Depremin istihdam üzerindeki etkisini en aza indirmek amacıyla başlatılan kısa çalışma ödeneğini 3 ay vadeli olarak uzatıyoruz. Daha önce 110 bin çalışanımızın faydalandığı ödenekten 115 bin kişinin faydalanmasını sağlayacağız. Toplum Yararına Programlarımızı açma hazırlıklarımız şok bölgemiz başta olmak üzere ülkemizin dört bir yanında devam ediyor.”
Hesaplamalara göre 6 Şubat depremlerinin Türkiye’ye maliyetinin 104 milyar doları aştığını belirten Erdoğan, depreme bağlı harcamaların sadece bu yıl 762 milyar lirayı bulması beklendiğini söyledi.
Cumhurbaşkanı Erdoğan, “Bu rakam, ne kadar büyük olursa olsun hiçbir ekonominin kaldıramayacağı bir yük. Üstelik 2013’ten bu yana yaşadığımız her olayın bir boyutunu oluşturan ekonomik saldırıların etkilerinin halen devam ettiği bir dönemde bu maliyetle karşılaştık.” söz konusu.
“Türkiye’yi büyütme hedefimizden en ufak bir gerileme yok”
Cumhurbaşkanı Erdoğan, “Tüketmeyin”, “Yatırım yapmayın”, “Türkiye’ye gelmeyin” kampanyalarıyla içeriden birilerinin ekonomiyi çökertme çağrısı yaptığı günler olduğunu belirtti.

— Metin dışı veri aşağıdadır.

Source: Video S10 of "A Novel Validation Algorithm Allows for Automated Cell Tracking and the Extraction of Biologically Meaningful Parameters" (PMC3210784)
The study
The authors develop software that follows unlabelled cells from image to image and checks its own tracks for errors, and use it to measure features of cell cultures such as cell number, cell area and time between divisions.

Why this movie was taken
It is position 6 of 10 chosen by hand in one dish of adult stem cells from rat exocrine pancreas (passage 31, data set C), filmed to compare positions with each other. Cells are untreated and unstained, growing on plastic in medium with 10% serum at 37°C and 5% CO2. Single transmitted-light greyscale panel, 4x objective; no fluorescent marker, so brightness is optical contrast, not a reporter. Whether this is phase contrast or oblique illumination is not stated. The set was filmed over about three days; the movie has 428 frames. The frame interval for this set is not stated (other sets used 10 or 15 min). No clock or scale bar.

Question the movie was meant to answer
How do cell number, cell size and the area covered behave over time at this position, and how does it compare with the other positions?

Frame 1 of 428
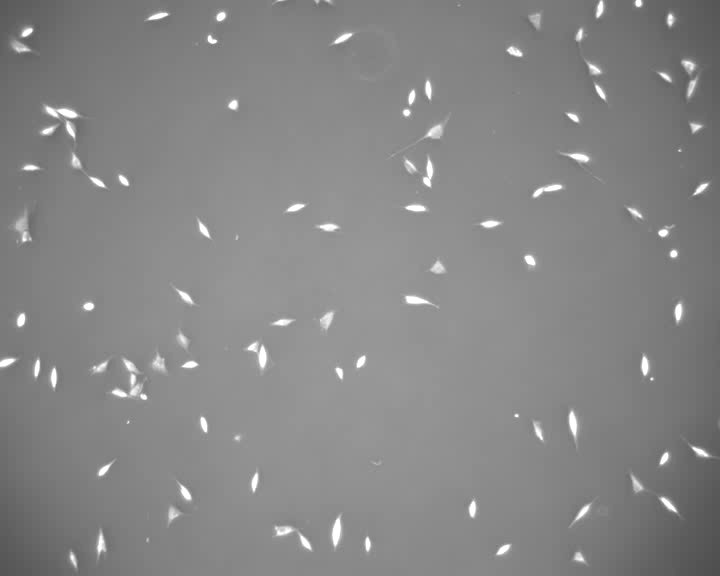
These are adherent, mesenchymal-like stem cells from rat exocrine pancreas, and at the start they form a sparse population with most of the plastic still free. Roughly ninety cells lie singly, in pairs or in small loose groups, so few have neighbours to restrict them. In cells of this type, integrin adhesions grip serum proteins adsorbed to the plastic, actin protrusions and actomyosin contraction drive crawling, and growth factors in the 10% serum keep the cell cycle running.

Most cells are bipolar spindles, narrow and bright because their bodies are thick, which suggests strong polarity with limited spreading. A minority are flat, dim triangles with broad edges, and a few extend processes several cell lengths long, perhaps tails left by migration. The small, round, very bright cells could be in mitosis, weakly attached or dying; one frame cannot separate these. Closely paired cells, such as the two end-to-end spindles, may be recent sisters, or may simply have met.

With no treatment applied, the movie tests how division, loss and migration set cell number here, and whether covered area rises in step with number or cells change size as space fills. Passage 31 shows long expansion in culture, so continued proliferation is likely but not yet shown.

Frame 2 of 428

“Yoksa ülkemize ne iktisatla, ne akılla, ne ahlakla bağdaşmayan, ‘Türkiye ekonomisini mahvetme’ çığlıklarıyla kurulan tuzaklara şahit olduk. Büyük emekler ve büyük maliyetler içeren bir sürecin sonunda bu noktaya geldik. ulaşmak istemek sonuçta değişmedi.
Son haftalarda atılan adımların, hem önceki gelişmelerin hem de artık ertelenmeyen depremin mali yükünü karşılamak için yapılan düzeltmeler olarak görülmesi bir kuraldır. Bu adımların faiz, kur ve enflasyon üzerindeki etkilerini orta vadede ülkemizin temel hedeflerine yaklaşmasına katkı sağlayacak gelişmelere dönüştürebileceğimize inanıyoruz. 21 yıldır tesis ettiğimiz inanç ve istikrar iklimi sayesinde ülkemizin her sorununu çözdüysek bugünün sorunlarını da aynı şekilde aşacağımızdan kimsenin şüphesi olmasın.”